── MATERIAL FOR THIS EXERCISE ──

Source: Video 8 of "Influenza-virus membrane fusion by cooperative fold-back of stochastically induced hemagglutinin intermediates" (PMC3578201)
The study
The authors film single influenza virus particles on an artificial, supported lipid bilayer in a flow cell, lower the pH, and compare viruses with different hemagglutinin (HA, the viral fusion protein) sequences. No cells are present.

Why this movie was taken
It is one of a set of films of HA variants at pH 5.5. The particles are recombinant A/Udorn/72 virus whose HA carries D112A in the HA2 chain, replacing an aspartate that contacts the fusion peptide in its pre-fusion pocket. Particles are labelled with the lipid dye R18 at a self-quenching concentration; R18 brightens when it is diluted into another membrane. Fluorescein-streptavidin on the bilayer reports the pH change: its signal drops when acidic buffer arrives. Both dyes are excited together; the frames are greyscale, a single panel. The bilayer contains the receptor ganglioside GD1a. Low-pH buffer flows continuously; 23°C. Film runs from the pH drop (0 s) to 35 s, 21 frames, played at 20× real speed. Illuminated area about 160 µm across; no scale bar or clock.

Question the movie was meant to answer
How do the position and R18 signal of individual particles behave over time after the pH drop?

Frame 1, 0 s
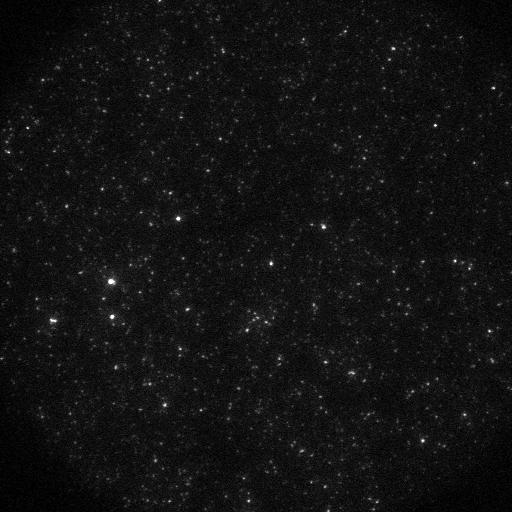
Influenza particles sit on the bilayer, each held by many weak contacts between HA and the sialic acids of GD1a, which stands in for a cell-surface receptor. HA is a spring-loaded trimer: at neutral pH, each HA2 fusion peptide is tucked into a pocket near the base of the stem. From other work, acid loosens the HA1 heads and frees the peptides, which insert into the target membrane; several neighbouring HAs must then refold together to pull the two membranes into hemifusion, when outer leaflets merge and lipid mixes. D112A removes a contact holding the peptide in place, so release should be easier and fusion probably faster. R18 escaping into the bilayer would report hemifusion as a sudden brightening and spreading cloud, though not pore opening; drifting particles would report loose, rolling attachment under flow.

At the pH drop, most particles appear still unfused: hundreds remain compact, faint points, as expected for quenched R18, with no obvious broad dye clouds around them. The few much brighter spots and the loose cluster are probably aggregates or particles carrying more unquenched dye, although very early fusion cannot be excluded. A single frame cannot show whether particles are moving, or how far fluorescein has dimmed.

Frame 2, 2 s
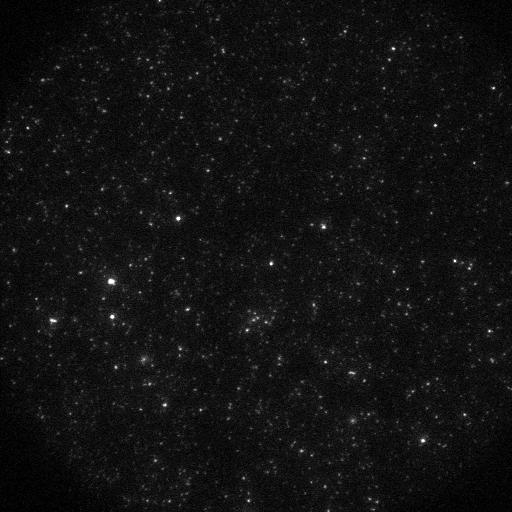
The first particles have probably begun hemifusing within 2 s of acidification. In the lower half of the field, two sites that held at most a faint point now carry a bright spot with a soft halo, one of them where a dim particle already sat; a few others brighten more weakly, one of them inside the loose cluster. R18 would look like this if it were escaping a particle, losing its self-quenching and diffusing into the bilayer; a halo about 2 µm wide fits lipid diffusion over a second or two. A newly arrived bright aggregate is less likely, because the signal is diffuse.

For this to happen so early, a few neighbouring HAs at each contact must already have released their fusion peptides and refolded. That fits the looser peptide pocket expected of D112A, though so few events cannot establish a rate.

Nearly all other recognisable particles, including the bright spots and loose cluster, stay within a fraction of a micrometre of their places, so they are held firmly against the flow rather than rolling. By contrast, in the X31 wild-type film about a third of comparable particles leave their places in 2 s. Only the faintest points are too noisy to judge.

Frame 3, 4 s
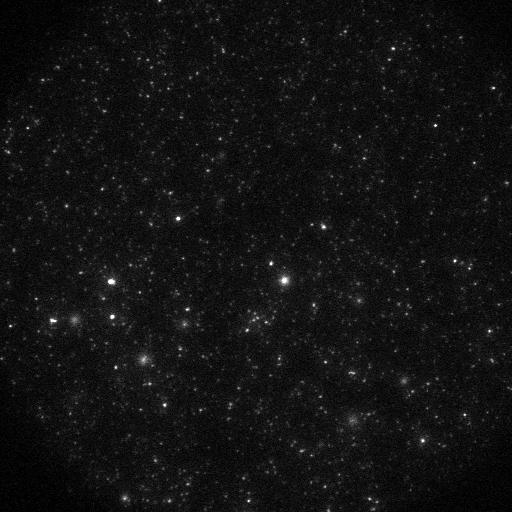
Hemifusion is now spreading through the population, one particle at a time. About a dozen new R18 clouds have appeared within 2 s, half of them conspicuous, at scattered sites rather than as a front. Each contact probably waits for its own group of neighbouring HAs to release their fusion peptides and refold together, so the particles fire independently.

The clouds look like different stages of dye release. Beside the loose cluster, a site with no obvious particle at 2 s now has an intense core and a tight halo, probably a well-quenched particle that has only just joined the bilayer and still holds much of its dye. Elsewhere the clouds are faint and several micrometres wide, as if the dye has already drained outward. The two sites seen at 2 s have both broadened, which supports hemifusion over arriving aggregates.

The cluster and the old bright spots stay put without clouds, so they remain attached and apparently unfused. In the wild-type Udorn film, comparable flares do not appear until about 6 s, so these early events favour faster firing by D112A, within the few seconds of uncertainty in when each film's acid arrives.

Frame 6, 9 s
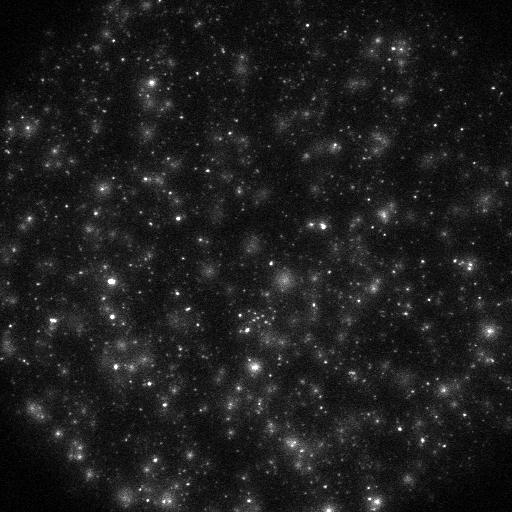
Hemifusion has gone from scattered early events to the dominant behaviour: about a hundred conspicuous R18 flares have now occurred across the bilayer, and the rate is still climbing. The slow start followed by this surge suggests a multi-step wait, as expected if several neighbouring HAs must each release a fusion peptide before refolding together; delayed arrival of full acidity could also contribute.

The intense site near the loose cluster supports the earlier reading of a newly joined particle. Its core has drained away, leaving a cloud about 4 µm wide. Isolated clouds widen as if R18 diffuses at roughly 0.3-0.4 µm²/s, slower than the 1-5 µm²/s usual for lipid probes in fluid supported bilayers (PMC4704007); a viscous bilayer would do this, as would a particle that goes on leaking dye into the middle of its cloud. Below the cluster, another particle released dye by 7 s and still has a bright core. Because old clouds fade and overlap, visible clouds undercount total events.

Many faint points and the brightest compact spots hold position without halos, so they remain attached. Several points in and around the cluster have brightened but stay compact. Nearly nine in ten of the bright compact points across the field sit where a particle was visible at 0 s, so restricted dye release or partial dequenching is more likely than new arrivals.

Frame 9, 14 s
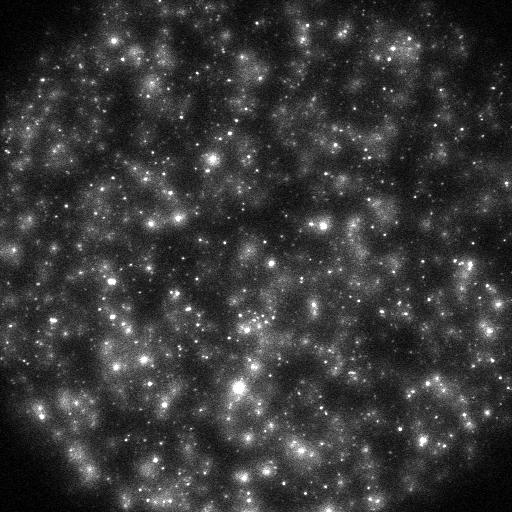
Hemifusion is running at its fastest, and the bilayer is now filling with viral dye. About 25-30 conspicuous flares open per second across the field between 9 and 12 s, with the first sign of a decline by 14 s, so many contacts seem to complete their HA activation and cooperative refolding in this window. Clouds from neighbouring particles have merged into broad, patchy glowing areas, and the cloud above the loose cluster has nearly dissolved into them. Acid should dim fluorescein, so this rising background is best read as R18 accumulating in the bilayer. It hides the weakest new events.

Particles still fire individually: below the cluster, one flares by 12 s and is brighter and wider at 14 s, probably because dye is dequenching faster than it drains. Its neighbour, already releasing at 9 s, still holds a bright core. Such slow emptying suggests a narrow lipid connection or an aggregate firing in stages. Several particles within the cluster have also begun to brighten above their surroundings.

Some old bright spots now carry halos, so probably they were waiting rather than unable to fuse. Others remain compact, and recognisable particles keep their places, showing firm attachment despite flow.

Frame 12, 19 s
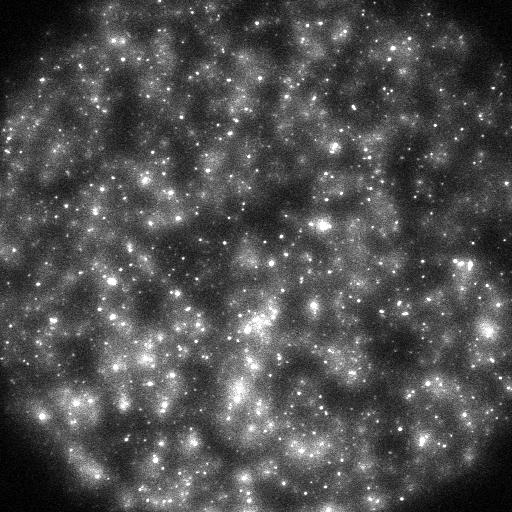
Hemifusion is still recruiting late particles while earlier ones drain, but fresh flares now come at about half the peak rate, probably because the readiest particles have already fired. The loose cluster, largely a set of separate points at 14 s, gains haze by 16 s and by 19 s shares one bright cloud, so several of its particles have probably released R18. This shows that many were waiting rather than unable to fuse. Their near-coincidence may be chance in a dense group, not one particle triggering another.

The flare below the cluster softens from a compact core into a broad cloud by 18 s, as dye leaves faster than dequenching replenishes the signal. A site near the right edge, which had already flared once at 5 s, flares again by 16 s and keeps a strong core, so it probably holds more than one particle. Another in the lower left flares only at 18-19 s, so waiting times remain widely spread.

The background keeps rising, yet some patches about 10 µm across stay dark. They held less than half the usual density of visible particles at the start, and their borders fade over several micrometres, so they are best explained by few local donors and slow lipid diffusion rather than gaps in the bilayer. Many compact points, including several of the old bright spots, hold position, so attachment remains firm and some particles may still be unfused.

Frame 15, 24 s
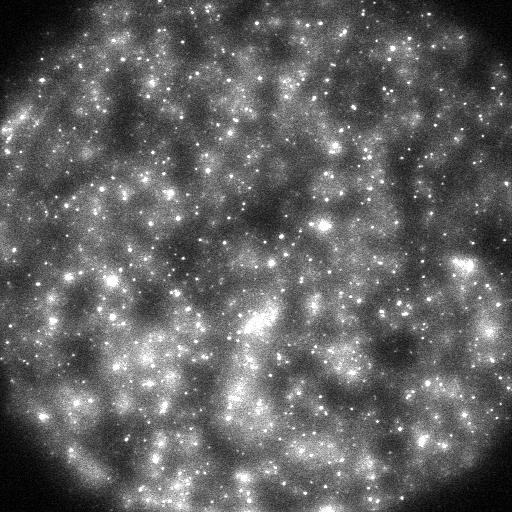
Stragglers are still hemifusing as earlier particles finish emptying. In the lower left, the particle that flared at 19 s loses its sharp core over the next few seconds, leaving a haze about 5 µm wide: most of its visible R18 has probably passed into the bilayer. A nearby particle brightens by 21 s and is already blurring by 23 s, while another flares only at 24 s. Emptying takes seconds, but waiting ranges from about 2 s to over 20 s, so HA activation and cooperative refolding, not dye escape, probably set the spread. New flares are down to about a third of their peak rate, as expected when a finite pool of responsive particles is being used up.

Near the right edge, two or three separate points merge into one bright patch by 21 s. Like the loose cluster, they were probably delayed rather than inactive.

Dye has filled more of the bilayer, and the dark patches are brightening too, slowly and with borders that grade over several micrometres. Dye is therefore probably reaching them from neighbouring clouds, with no need for a barrier. Many compact points stay fixed without halos, so they remain attached and possibly unfused.

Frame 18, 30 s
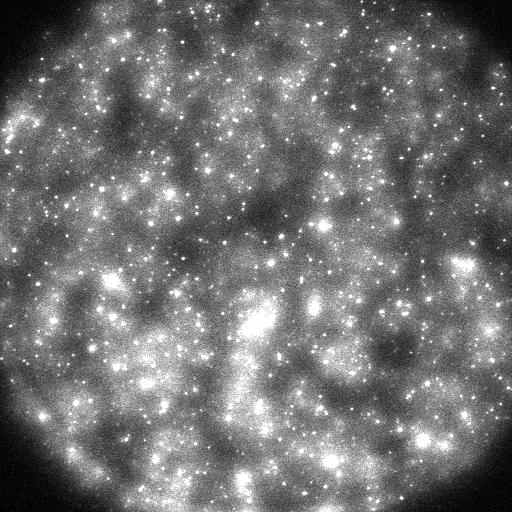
Hemifusion is still going on at 30 s, now most conspicuously in crowded groups. The loose cluster widens at every step, and its smaller neighbour to the right brightens by 30 s. The cluster's centre is now close to the recording's ceiling, so widening is the safer evidence of continued release. Its R18 signal has grown for more than ten seconds, too long for one particle emptying in a few seconds, so cluster members are probably firing in turn, with dye dequenching faster than it drains. Restricted diffusion beneath packed particles could add to this.

Single late events continue too, at less than a quarter of the peak rate: near the bottom, a site flares at 28 s and is larger with a halo at 30 s, and of two neighbours at lower right, one widens its halo and the other gains one from 26 s. At 30 s a particle left of the cluster, on the edge of a dark patch, flares abruptly after waiting almost the whole film. By contrast, a bright spot on the left at 24 s blurs by 26 s and has lost its core by 28 s, leaving faint haze, which fits rapid emptying better than detachment.

The dark patches remain but are gaining on their surroundings, which fits slow inflow of lipid dye. Many compact points still hold position, attached but with no clear release, so any non-fusing fraction remains unresolved.

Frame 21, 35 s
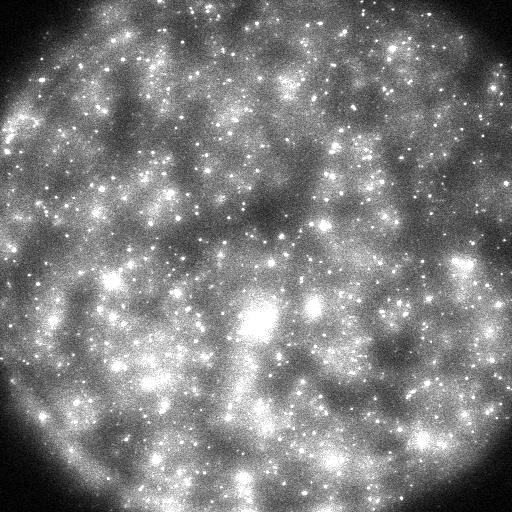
Late particles are still hemifusing as the film ends, so 35 s does not capture the whole distribution of waiting times, although fresh flares are now only about a tenth as frequent as at the peak. Left of the loose cluster, the particle that flared at 30 s becomes a diffuse patch by 32 s and is almost gone by 33 s. This is rapid R18 escape through a lipid connection rather than detachment, which would leave no patch. Another cloud opens in the upper half from 32 s, and a faint point on the left gains a halo only at 33-35 s.

The lower-right pair and the site that flared at 28 s are losing their sharp cores to haze. The loose cluster becomes broader and rounder; its centre is too bright in this recording to tell whether its supply of dequenched dye still exceeds drainage.

The particle left of the cluster spilled its dye at the edge of a dark patch, which brightens as the cloud spreads, so the bilayer there takes up and carries lipid. Other patches are filling more slowly. Most of the brighter particles seen at 0 s are still in place, so attachment stays firm, but unchanged points could be unfused particles or residual dye. In the wild-type Udorn film the flares peak about 5 s later, which supports faster firing by D112A.

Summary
Influenza particles bind GD1a in the bilayer through many HA contacts. From other work, acid frees HA2 fusion peptides to insert into the target membrane, and several neighbouring HAs then refold together (PMC4755761), bringing the outer leaflets into hemifusion. R18 reports that lipid mixing, but not pore opening.

At 0 s, the particles were mostly faint, compact and apparently unfused. The first probable R18 clouds opened by 2 s, about a dozen more by 4 s, and about a hundred conspicuous flares had occurred by 9 s. Particles at scattered sites fired separately. Isolated ones typically brightened, spread and lost their cores within seconds, while waiting times ranged from about 2 s to more than 30 s. Flares were most frequent at about 9-12 s and roughly ten times rarer by the end. By 14 s, released dye was merging into a patchy background. The loose cluster joined into a shared cloud at 19 s and kept widening until the end. This fits a variable wait for HA activation and cooperative refolding, followed by faster dye escape.

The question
Particles stay in place and release R18 one by one after variable waits. Of about 440 brighter particles, 98% held position over the first 2 s, and about nine in ten of the brightest can still be matched close to their starting places at 35 s. Rolling is therefore rare, as in the wild-type Udorn film and unlike X31 wild type, where about a third left their places in 2 s; only the faintest points cannot be judged. R18 behaviour differs: many sites flare and drain, as beside the cluster between 4 and 14 s and below it between 14 and 24 s; some old bright spots gain halos late; others stay compact. Roughly half of the brighter starting particles gave a clear local rise, and many flares came from sites too quenched to see beforehand. A neutral-pH film of X31 wild type shows almost no such flares.

Compared with the wild-type Udorn film, D112A flares start earlier (about 2 s against 6 s) and peak earlier (9-12 s against 14-18 s). This supports faster hemifusion, but rests on one film of each, site counts rather than tracked particles, and a time zero uncertain by a few seconds. Overlapping clouds prevent full counting, and compact points may be unfused or partly emptied.

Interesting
1. The loose cluster gains signal from about 9 s until its centre nears the recording's ceiling at about 24 s, and widens to 35 s, far longer than most single particles take to drain. Members may fire in turn, or crowding may restrict lipid escape. I am confident of the growth, but not its cause. Bleaching and recovery within the cluster would test restricted diffusion; labelling particles with different dyes would show sequential firing.

2. Many compact points persist, and some are brighter by 14–35 s without wide halos. About three-quarters or more of the bright ones sit where a particle was already visible at 0 s, so most are not new arrivals. They could be stalled or restricted hemifusion, or inactive particles. Confidence between these is low. A second, viral-content dye would reveal pore opening.

3. Several dark patches about 10 µm across lag behind their surroundings. They began with less than half the usual density of visible particles, have gradual borders and fill slowly, one of them brightening as a particle at its edge released dye. Few donors and slow diffusion probably explain them: isolated clouds spread at about 0.3-0.4 µm²/s, so lipid moves only around 6-7 µm in 30 s. Confidence is moderate. A bilayer lipid dye would exclude gaps, and photobleaching would measure mobility.

───

-- TASK DESCRIPTION --
Lines in scope run from the one holding "1. The loose" to the last line of the material above; transcribe them exactly and omit the rest.

-- ANSWER TO THIS PROBLEM --
1. The loose cluster gains signal from about 9 s until its centre nears the recording's ceiling at about 24 s, and widens to 35 s, far longer than most single particles take to drain. Members may fire in turn, or crowding may restrict lipid escape. I am confident of the growth, but not its cause. Bleaching and recovery within the cluster would test restricted diffusion; labelling particles with different dyes would show sequential firing.

2. Many compact points persist, and some are brighter by 14–35 s without wide halos. About three-quarters or more of the bright ones sit where a particle was already visible at 0 s, so most are not new arrivals. They could be stalled or restricted hemifusion, or inactive particles. Confidence between these is low. A second, viral-content dye would reveal pore opening.

3. Several dark patches about 10 µm across lag behind their surroundings. They began with less than half the usual density of visible particles, have gradual borders and fill slowly, one of them brightening as a particle at its edge released dye. Few donors and slow diffusion probably explain them: isolated clouds spread at about 0.3-0.4 µm²/s, so lipid moves only around 6-7 µm in 30 s. Confidence is moderate. A bilayer lipid dye would exclude gaps, and photobleaching would measure mobility.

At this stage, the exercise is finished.